After reporting third-quarter results that are considered positive – a 39% increase in revenue to $1.095 billion – DraftKings’ CEO Jason Robins is confident about October’s prospects. This is despite a football season that, so far, hasn’t been too friendly to sportsbooks across the country.
Bettors, particularly during football season, are going to keep wagering.
“We have seen a little bit of evidence that handle can go up or down based on whether customers are winning or not,” Robins said during Friday’s investor call. “But it’s actually not really that big a number if it is an impact at all.
“I think much more, what we see, is that people don’t need to deposit as much but they tend to keep their betting levels at a pretty similar level. And on the margins, you see some incremental betting, but for the most part people just continue to kind of bet if they’ve been betting at this point.”
The $1.095 billion total was an increase of $306 million. Also for the quarter, monthly unique payers increased to 3.6 million, representing an increase of 55% compared to the third quarter of 2023. The average revenue per monthly unique payers was $103 in 3Q24, a 10% decrease year-over-year.

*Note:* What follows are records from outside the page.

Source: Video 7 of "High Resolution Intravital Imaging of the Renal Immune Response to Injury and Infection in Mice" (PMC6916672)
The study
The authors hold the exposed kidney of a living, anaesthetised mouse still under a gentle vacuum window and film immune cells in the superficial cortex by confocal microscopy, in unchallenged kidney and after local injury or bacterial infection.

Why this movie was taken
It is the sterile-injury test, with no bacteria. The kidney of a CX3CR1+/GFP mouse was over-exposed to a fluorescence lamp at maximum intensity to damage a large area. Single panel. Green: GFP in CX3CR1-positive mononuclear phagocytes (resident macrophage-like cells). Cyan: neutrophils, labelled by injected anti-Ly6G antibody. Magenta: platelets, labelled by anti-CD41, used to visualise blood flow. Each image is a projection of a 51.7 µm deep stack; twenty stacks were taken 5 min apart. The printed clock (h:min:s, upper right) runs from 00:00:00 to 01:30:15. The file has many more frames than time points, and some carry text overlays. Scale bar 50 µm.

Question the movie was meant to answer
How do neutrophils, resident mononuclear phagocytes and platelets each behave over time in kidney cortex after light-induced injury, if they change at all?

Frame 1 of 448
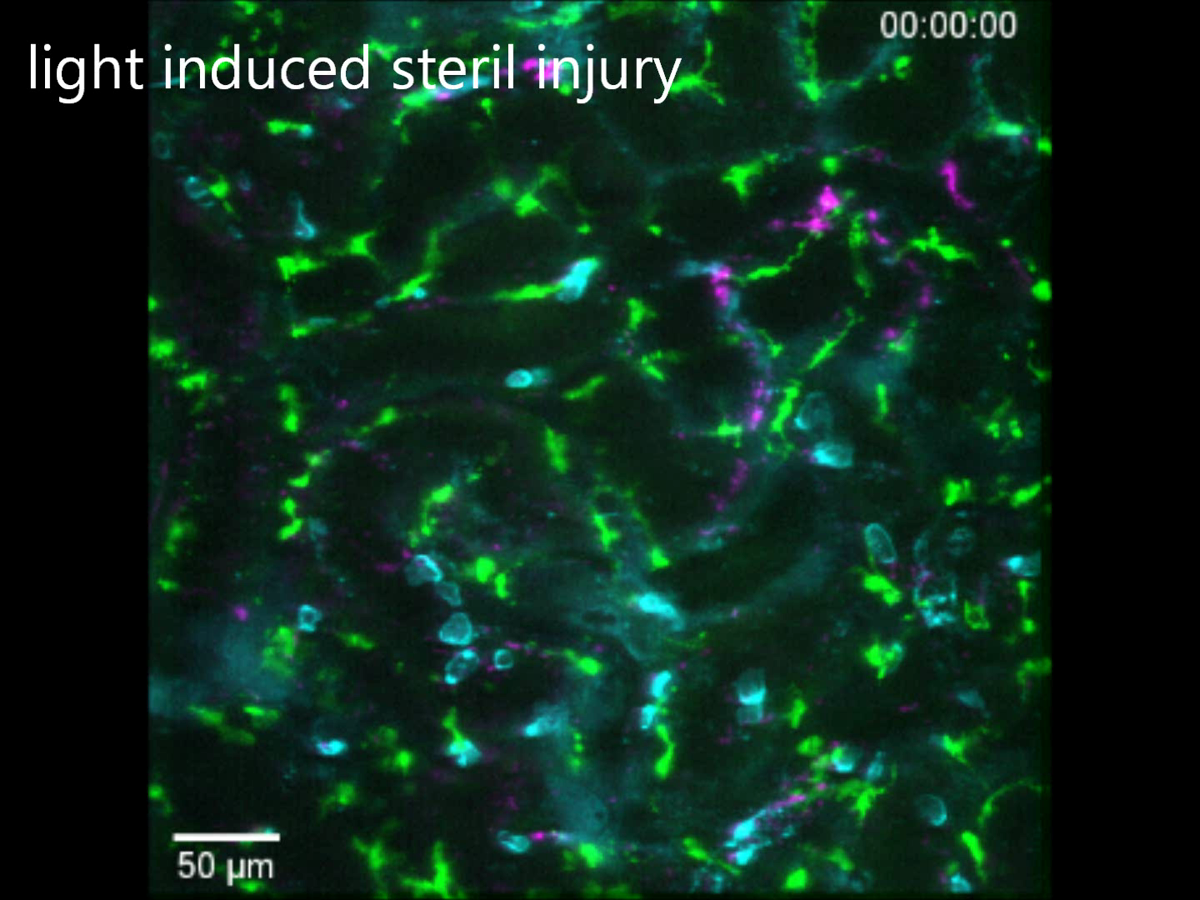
The superficial kidney cortex is packed with tubules, the unlabelled dark profiles here, separated by thin interstitium and peritubular capillaries. CX3CR1-GFP mononuclear phagocytes occupy that interstitium, and their stellate or stretched bodies trace the tubule borders, with processes reaching along the basal sides. In healthy kidney such cells survey the tubules and capillaries largely from fixed positions, while platelets and a few neutrophils pass through in the blood. Intense light probably injures cells through heat and reactive oxygen species. The damaged cells would then release danger signals without any microbe present, so the movie tests whether these alone recruit neutrophils, mobilise resident phagocytes or disturb flow.

At clock zero, a few dozen Ly6G-positive neutrophils are already scattered through the field, some singly and some in small groups. Many are rounded with antibody outlining their surface, and others are elongated, perhaps squeezed within capillaries. They may be early responders or cells held in the microvasculature, since no pre-injury frame is shown and the delay after exposure is not given. CD41 signal marks narrow capillary-like tracks and a few denser patches between tubules. Those patches could be platelets in transit or small adherent aggregates, and one stack cannot separate them. The phagocyte network looks intact, with no obvious gathering around a single focus.

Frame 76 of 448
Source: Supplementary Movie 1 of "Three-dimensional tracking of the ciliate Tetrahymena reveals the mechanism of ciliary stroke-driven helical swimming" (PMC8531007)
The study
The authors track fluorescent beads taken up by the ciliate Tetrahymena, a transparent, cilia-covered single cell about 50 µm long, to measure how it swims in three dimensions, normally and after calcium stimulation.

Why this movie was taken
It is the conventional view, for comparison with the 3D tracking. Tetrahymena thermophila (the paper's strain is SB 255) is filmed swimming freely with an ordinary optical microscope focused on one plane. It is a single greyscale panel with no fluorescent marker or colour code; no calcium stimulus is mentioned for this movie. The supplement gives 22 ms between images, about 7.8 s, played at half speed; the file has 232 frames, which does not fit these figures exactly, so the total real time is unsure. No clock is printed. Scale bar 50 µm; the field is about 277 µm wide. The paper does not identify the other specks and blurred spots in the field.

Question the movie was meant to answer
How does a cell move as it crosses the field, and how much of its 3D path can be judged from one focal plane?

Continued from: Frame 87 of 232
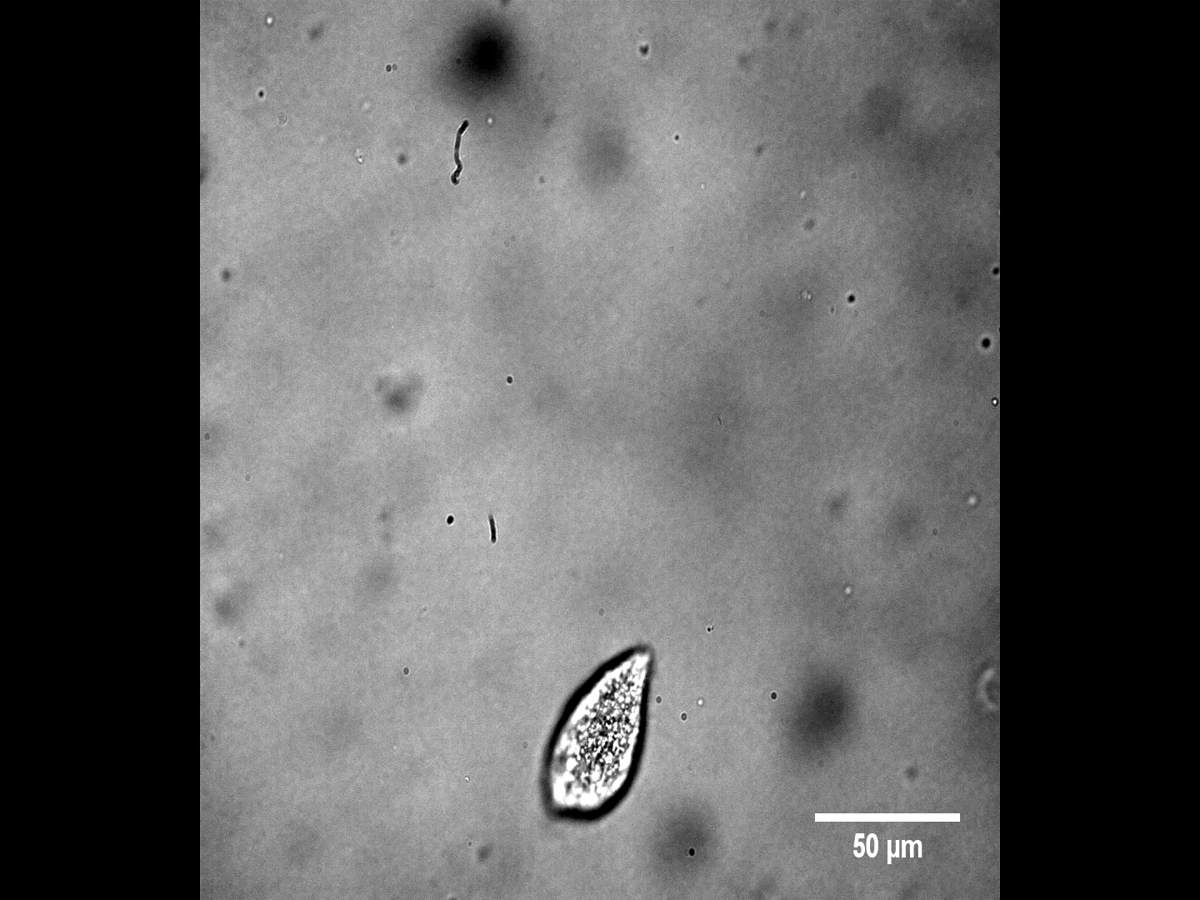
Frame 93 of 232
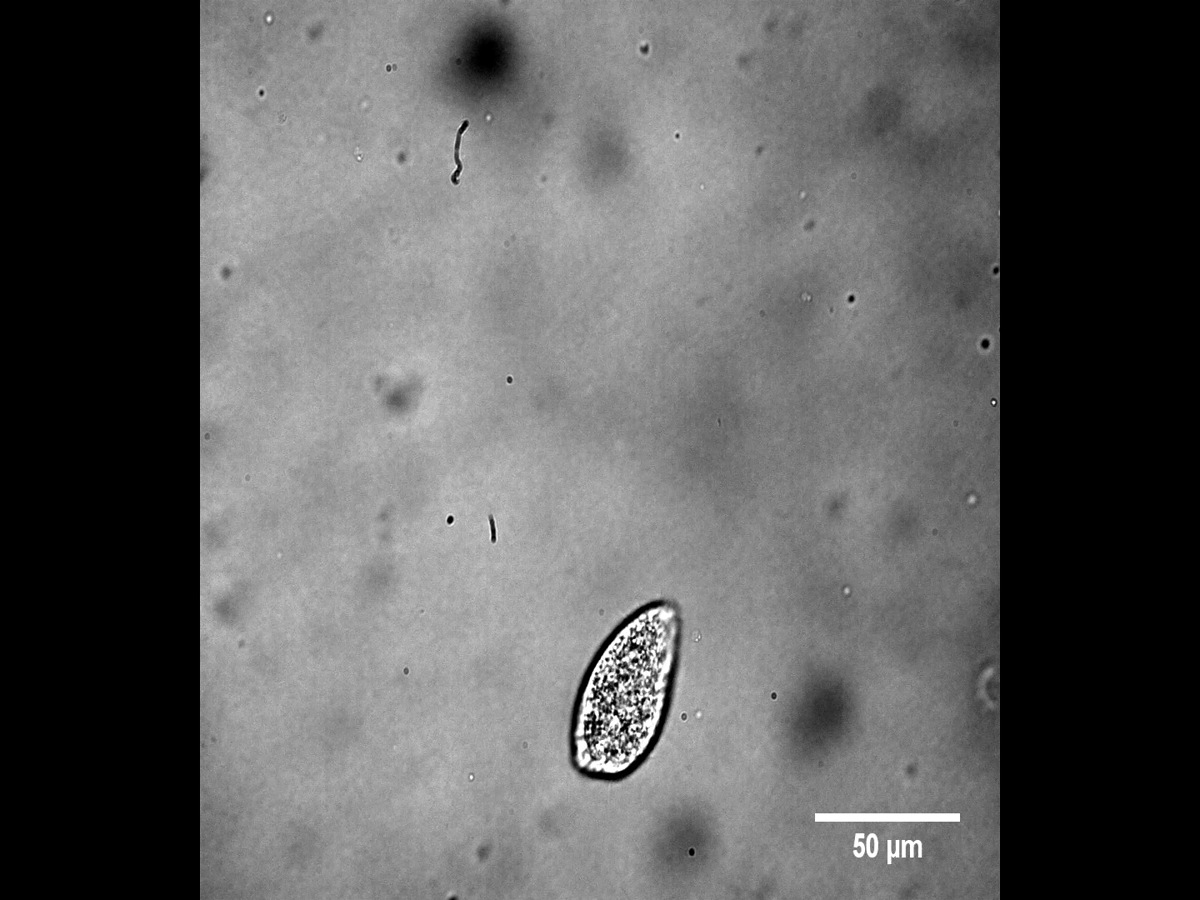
The Tetrahymena cell's ciliary current shows more clearly now, because its front is passing free specks that move backward while the cell moves forward. One beside the front slides about 5 µm inward and rearward, ending roughly 6 µm from the flank, and blurs as if carried out of focus. Another farther back shifts about 4 µm rearward. This fits cilia pushing water toward the rear, the force that drives the cell. A dark dot is overlapped by the flank without moving, so it is probably at another depth, on glass or in the optics.

The cell advances about 15 µm, roughly 78 µm/s at the stated timing. Its axis steepens only about 4° while its path steepens by about 9°, so the two come almost into line. The swing of the body is therefore slowing while the path catches up, as a wobble or a curving path could do.

The pointed tip becomes blunt, the straighter flank bulges outward and a pale streaked area appears just inside that flank at the front. Granules sharpen across the body as the dark rim thins. Continued rolling is likely, with some change of depth or tilt, but one plane cannot separate them.

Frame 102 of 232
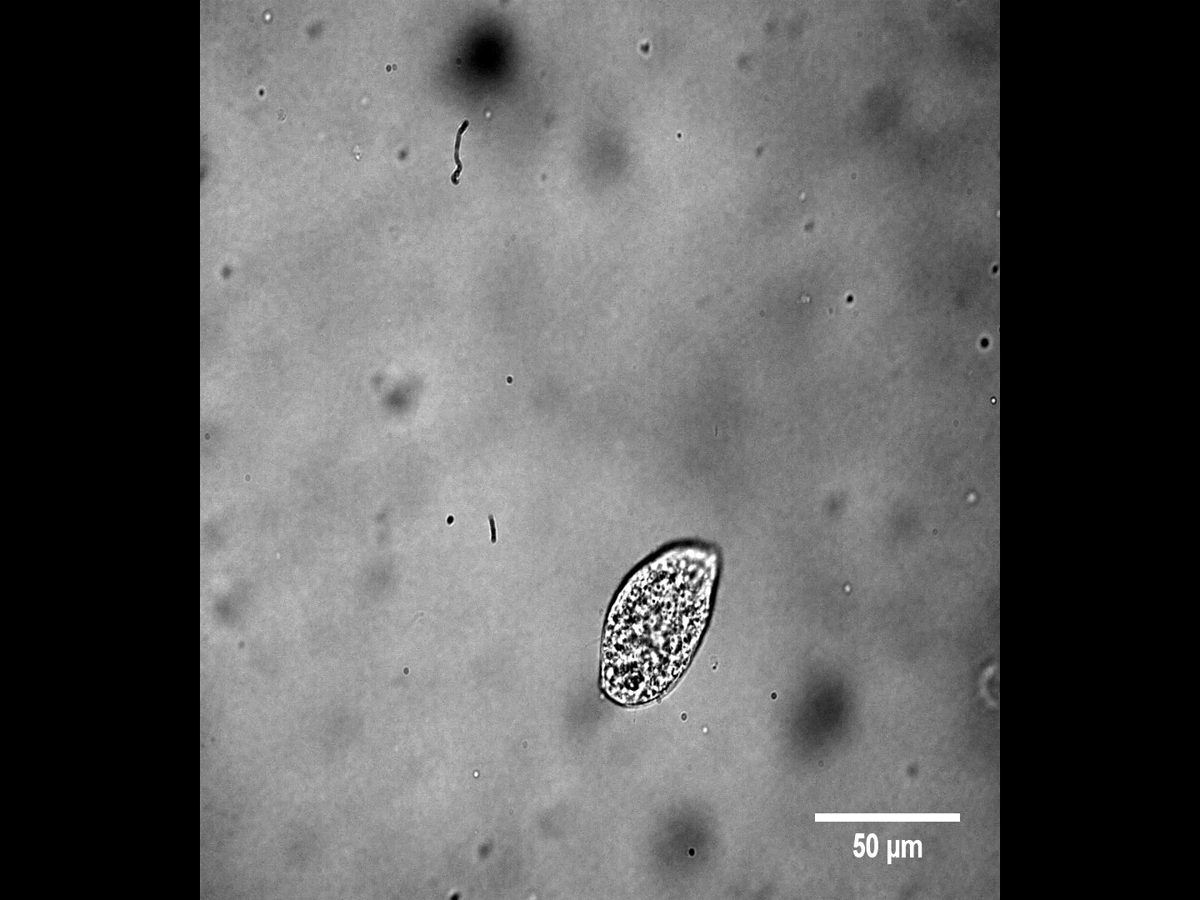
The Tetrahymena cell now shows its rolling directly. The pale, lengthwise-streaked area at the front, first seen beside one flank, moves to the middle of the front by about frame 102, as a surface feature carried round by a turning body would. It might be the ciliature near the mouth, which lies close to the front in Tetrahymena (PMC6813674), but no oral structure is resolved.

Swimming continues without pause or reversal: the midpoint advances about 22 µm in nine frames, roughly 75 µm/s at the stated timing. The axis swings back by about 10° after its long steepening, while the path stays steep, so the body now points about 8° flatter than it travels. This reversal favours the wobble of helical swimming over a one-way turn. The dark rim thins mainly at the rear while staying heavy at the front, so the two ends probably lie at different depths. A few fine hairs stand out from the rear flank from about frame 101, probably cilia, and a tiny dot rides along at the rear tip.

A free speck beside the front moves about 10 µm rearward and outward, and another farther back about 5 µm, as expected if cilia and the advancing body displace water. A blur emerges behind the rear, probably the one crossed earlier, again showing no contact.

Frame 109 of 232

DraftKings attributed the decrease to average revenue per monthly unique payers for Jackpocket customers. Excluding the acquisition of Jackpocket, average revenue per monthly unique payers increased approximately 8% compared to the 3Q23.
Robins noted that an increase of 500 basis points in parlays was primarily attributable to DraftKings’ products.
“We’ve introduced a lot of new features,” Robins said. “We have live SGP (single-game player) markets across the NFL, NBA, and other sports now. So, a lot of it is just product and product availability. I think we’ve really increased our abilities around merchandising and creating interesting player props and combinations of player props into pre-pack parlays. And I think that’s been a factor. It’s been a number of things, our marketing approach, it’s been a lot of different moving forward to that objective that have driven it.”
Regarding new opportunities, Robins says DraftKings will consider non-sports betting markets in the future, particularly during presidential elections.
“There was a lot of attention on it during the last few weeks, and I do think there could be a place for it outside of elections, but that’s really where the interest seems to be now from a customer-demand side,” Robins said. “It’s definitely something we’re looking at in advance of the next president election, and potentially it will be an opportunity to look at something sooner.”
Robins noted that DraftKings will monitor the progress of sports betting initiatives in states where it is not yet legal, but that it was hard to predict if and when states such as Texas and California would consider legalization. He was encouraged by recent news that Florida was considering an expansion of sports betting, as reported by CNBC’s Contessa Brewer.
“We really have a ton of respect for Hard Rock and the Seminoles, and Jim Allen (chairman of Hard Rock International and CEO of Seminole Gaming) has done a fantastic job,” Robins said.
“Obviously, Florida is a big state and we’d be very excited if there was a path to be able to offer product to customers there, but it’s not up to us. We’ll have to see what they want to do and how the discussions progress.”
Robins noted the company is open to expanding into international markets.
“We definitely don’t feel like it’s a need, it’s more of an opportunistic thing at this point,” he said.
Jefferies analyst David Katz termed DraftKings’ 3Q24 report “a largely in-line quarter.”
“However, unfavorable October hold affected results in a 4Q cut (which were indicated in some public results), while the rest of 4Q should be normal,” Katz wrote in a statement. “DraftKings also provided in-line initial 2025 review guidance of $6.2 billion to $6.6 billion (+31% Y/Y) and reiterated $900 million-$1 billion of FY25 adjusted EBITDA. We view the 4Q cut in the context of a noisy 2H24, while the reiteration of 2025 should be the focus.”